To standardize DSB counts between RDCs (Figs. 4, and 6), the DSBs identified in untreated, 0.2, 0.3, 0.4, and 0.6 μM aphidicolin-treated cells were aggregated for each RDC (ΣRDC). ΣRDC was divided by five to calculate the mean DSB count. The value for each RDC illustrated in Fig. 2D was determined using the equation below. Only DSBs identified through inter-chromosomal bait were considered for analysis in this context. The relative DSB count displayed in Fig. 4 represents log2[PRDC/(ΣRDC/5)], where PRDC signifies DSB counts per treatment condition per RDC.

To calculate TRC break density (Supplementary Fig. 6C), genomic 50 bins encompassing actively transcribed genes were analyzed. The individual bin was connected into one TRC if the same gene encompassed them. The DNA break density was displayed as interchromosomal translocation per 50 kb.

GRO-seq

GRO-seq libraries were prepared as previously described22,24. For each GRO-seq experiment, 5 – 10 million ES cell-derived NPC nuclei were isolated for global run-on analyses. We extracted total RNA with the Trizol (Ambion, 15596018), and the BrdU-incorporated RNA was enriched with the agarose-conjugated anti-BrdU antibody (Santa Cruz, sc-32323, dilution 1:170).
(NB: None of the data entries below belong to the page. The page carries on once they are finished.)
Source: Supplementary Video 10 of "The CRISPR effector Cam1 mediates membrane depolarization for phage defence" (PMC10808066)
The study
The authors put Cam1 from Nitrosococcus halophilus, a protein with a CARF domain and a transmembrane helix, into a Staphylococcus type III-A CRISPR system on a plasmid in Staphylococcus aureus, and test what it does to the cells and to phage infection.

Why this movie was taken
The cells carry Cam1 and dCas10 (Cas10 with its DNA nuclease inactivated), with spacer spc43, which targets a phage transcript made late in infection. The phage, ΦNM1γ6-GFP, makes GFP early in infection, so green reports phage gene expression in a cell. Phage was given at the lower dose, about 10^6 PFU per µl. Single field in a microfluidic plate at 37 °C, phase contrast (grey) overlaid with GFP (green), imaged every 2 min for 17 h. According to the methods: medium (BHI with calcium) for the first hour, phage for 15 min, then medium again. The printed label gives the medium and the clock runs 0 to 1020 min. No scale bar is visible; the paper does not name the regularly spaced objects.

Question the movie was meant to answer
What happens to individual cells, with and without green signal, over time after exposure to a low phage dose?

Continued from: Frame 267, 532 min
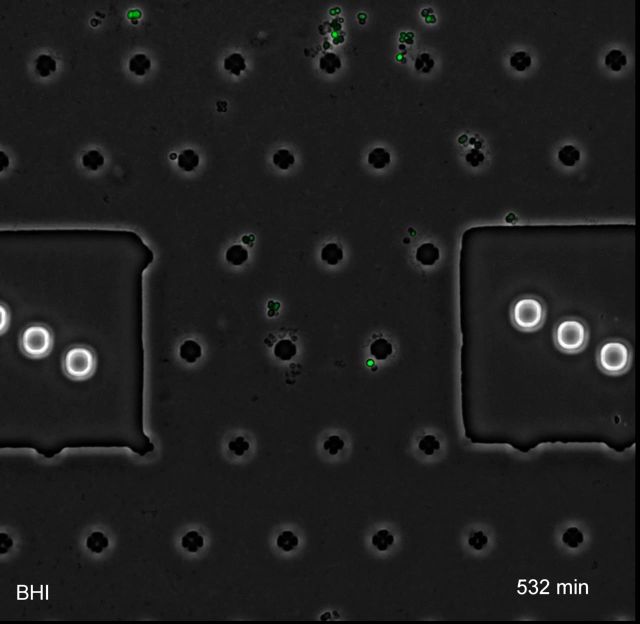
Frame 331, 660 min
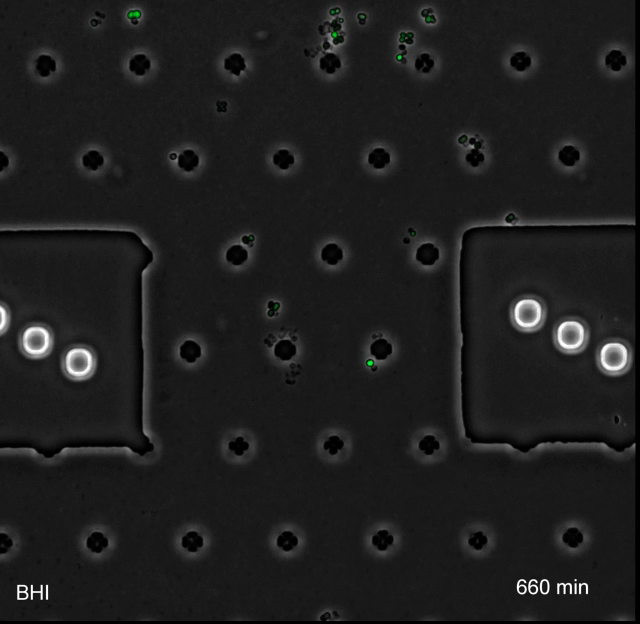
The arrested, infected cells still fail one at a time, so I was wrong at 524 min that the deaths had probably run their course. In the tetrad above the central support, one of the three remaining dim cells loses its GFP within about two minutes near 639 min and is left as a dark, compact body. One attached sister keeps most of the group's remaining signal and the other stays faintly lit; the fourth cell has been a pale remnant since about 160 min. The group up and to its left fades without any sudden loss, its one brighter cell simply outlasting its neighbour.

Abrupt loss in one sister argues against bleaching and fits delayed membrane failure with the wall left largely in place. After more than nine hours without growth, this could be slow decay of a cell de-energised by Cam1, late phage damage, or autolysis of a dying cell.

The late-lit cell stays bright and undivided almost eight hours after switching on. Across two hours in rich medium, no cell clearly multiplies or newly expresses GFP, so there is still no recovery or visible phage spread.

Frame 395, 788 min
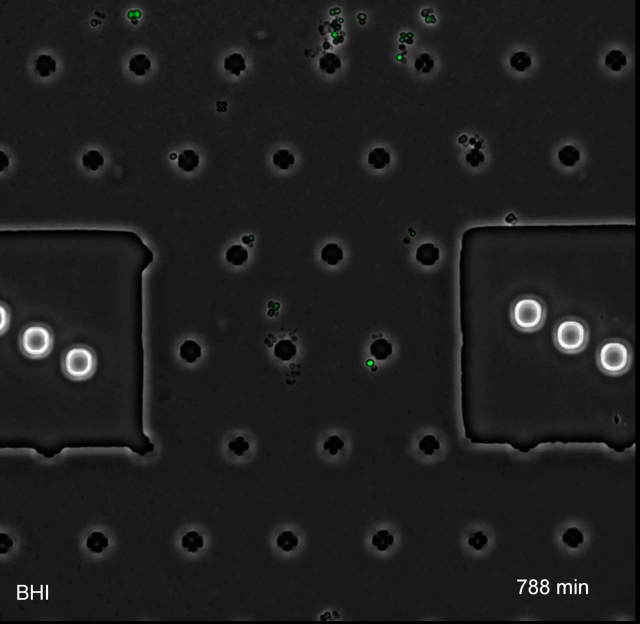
The infected population remains arrested, while one of its damaged members slowly deteriorates. Over 128 minutes, more than two divisions at the pace seen before phage, no cell clearly divides or switches on GFP, so there is still no recovery or visible phage spread. The clearest change is in the tetrad above the central support. The cell that lost its GFP near 639 min stays dark and compact until about 720 min, then pales; its brightest sister keeps its GFP, and the other remains dark and compact. This suggests that a failing cell can lose GFP first and other contents an hour or more later, as its envelope becomes leakier, perhaps through autolysis or late phage damage. The isolated tetrad below the upper supports, dead since about 154 min, stays compact, so this second step is not universal.

The late-lit cell is still bright about ten hours after switching on. Lasting retention of GFP beside failing cells shows that arrest does not itself require a protein-sized breach. Cam1-driven depolarisation would fit, but so would a stalled infection.

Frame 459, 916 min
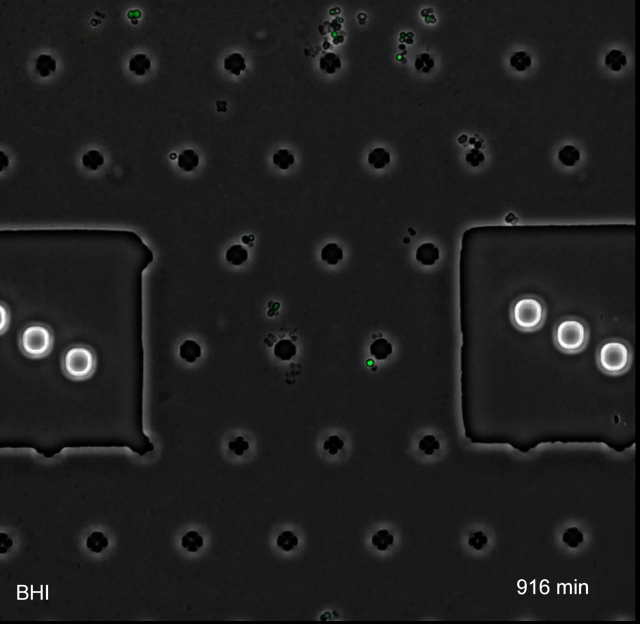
The arrested population is still losing members one by one. The survivor near the right-hand wall, which outlived its sister by more than twelve hours, loses the last of its faint GFP between about 884 and 900 min and remains as a compact, phase-dark body beside the two that went dark by 176 min. Its signal had been fading for hours, so this could be a final small leak through a failing envelope or the end of slow decay; the retained dark body argues against complete lysis. Other dim cells, including those left of the support in the upper right, also fade further.

The late-lit cell is still bright and undivided about 12 hours after switching on, so it has kept a protein-tight envelope without resuming growth. In the group cut off by the lower edge, faint green signal appears from about 840 min. This group was already infected, lit at 112 min and mostly dark by about 154 min, so a new infection is unlikely; autofluorescence of a dying cell or residual expression is possible. No cell visibly multiplies over 128 minutes, so arrest looks lasting. That suits Cam1-driven dormancy or death, but a failed infection still cannot be excluded.

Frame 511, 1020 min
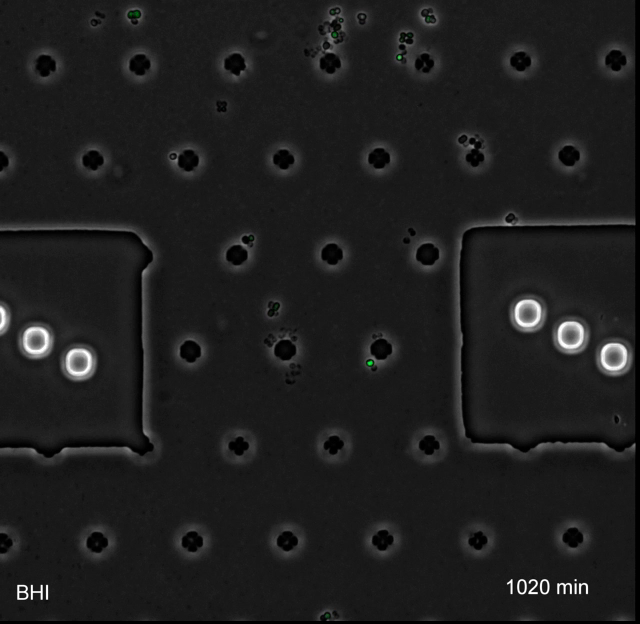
The infected population ends the 17 hours still arrested, but not free of late deaths. In the large upper cluster, two adjoining dim cells lose their last GFP after about 980 min and within some 20 to 30 minutes collapse from dark, compact bodies into pale, irregular remnants. So cells that stayed dense for over 14 hours can still rupture, by autolysis or late phage damage. Elsewhere no cell clearly divides. Most dim survivors lose a further 40 to 50% of their signal, as expected if a leftover pool is eroding with little or no synthesis to replace it, whereas the late-lit cell loses under 10% and is still bright nearly 14 hours after switching on; this does not show that it is alive. Only the faint cell at the lower edge brightens.

For this field, infection led either to early GFP loss, with lysis or a compact body left behind, or to lasting arrest with slow, scattered failure. GFP-negative cells did not grow out: the one that clearly grew, top left, was later infected, and others may have been infected without visible GFP. Cam1-driven membrane depolarisation after late-transcript sensing could explain the arrest, but separating it from stalled infection needs cells lacking Cam1 or a membrane-potential dye.

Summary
In this system, a type III-A complex carrying spc43 senses a late phage transcript. dCas10 should then make cyclic oligoadenylates that bind Cam1's CARF domain; later work describes Cam1 as a cA4-activated effector that depolarises the membrane (PMC12642688). GFP reports early phage expression, not Cam1 activity.

The cocci grew unevenly in BHI, and phage flowed from 60 to 74 min. GFP was absent at 80 min, first visible at 82 min and present in most groups by 96 min. From about 120 min, infected cells lost GFP abruptly; some became pale remnants, others compact, phase-dark bodies. Most abrupt losses came before about 325 min.

The remaining infected cells stayed undivided while their GFP faded over hours, part of the fading being shared across the field and so probably imaging. Scattered cells failed later, near 639 min in the tetrad above the central support and after 980 min in the large upper cluster. No infected cell visibly resumed growth by 1020 min. Phage lysis probably explains the early pale remnants. Cam1-driven membrane dysfunction could explain the arrest, but so could stalled infection.

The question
The movie answers this partly. GFP-positive cells either lost their signal early or persisted without dividing: at 268 min remnants lie beside lit survivors, and from 448 to 1020 min no survivor divides while most dim and a few fail. This is clear for the field.

The fate of cells without GFP is less clear. So many cells became infected that few remained dark. One top-left cell widened by about a third without GFP between 130 and 220 min, then lit near 230 min, so an uninfected cell could grow before late infection. The lone coccus beside a support at left never lit or divided, even before phage, and may have been dead from the start. The movie therefore cannot test whether arrest protects neighbours. Nor can it assign arrest to Cam1: in the study's recording of cells without a phage-targeting spacer, at ten times the dose, infected cells also first lost GFP at about two hours and some stayed bright and undivided for hours. With a related membrane effector, infected cells stopped dividing and uninfected ones then grew, whereas without it infected cells lysed (PMC12715507).

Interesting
First, dead cells take two forms, pale remnants and lasting compact bodies, and a compact body can turn pale later, as in the tetrad after 720 min. The compact form could reflect membrane failure with the wall largely kept. I am confident of the difference, less so of its cause. Propidium iodide and a membrane-potential dye, with and without Cam1 and with an endolysin-mutant phage, would test it.

Second, the cell below the support right of centre lit from about 182 min and stayed bright to 1020 min beside a sister that lost its GFP at 186 min. Its envelope stays closed to protein, but it may be dead. Sister fates could depend on phage number or signalling strength; this is one example. Labelled phage genomes, a potential dye and regrowth after sorting would test this.

Third, a group at the lower edge, lit at 112 min and dark by 268 min, regains faint signal from about 840 min that rises to the end while most survivors dim. It could be residual expression or autofluorescence of a dying cell; a new infection is less likely. I am unsure, because the group is partly out of view. A GFP-free phage and a wider field would help.

At least two technical replicates per experiment condition were performed. GRO-seq FASTQ files were aligned to the genome build mm10/GRCm38 through Bowtie2 and processed as described22. We set a cutoff value of 0.05 reads per kilobase per million (RKPM) to determine gene transcription activity. GRO-seq libraries for XRCC4/p53-deficient NPC are deposited under GSE233842. Reagents used in GRO-seq experiments are listed in Supplementary Data 6.

DRIP-seq and DRIPc-seq

ES cell-derived NPCs treated with DMSO were used for DRIP-seq and DRIPc-seq experiments. We follow the published protocol36 with minor modifications described under Supplementary Methods. Two independent experiments for RNaseH-treated or untreated samples were performed. Significant DRIP- or DRIPc-seq signal enrichment was determined by MACS2, as described in the Supplementary Methods. Reagents used for DRIP- and DRIPc-seq experiments are listed in Supplementary Data 6.

Reporting summary

Further information on research design is available in the Nature Portfolio Reporting Summary linked to this article.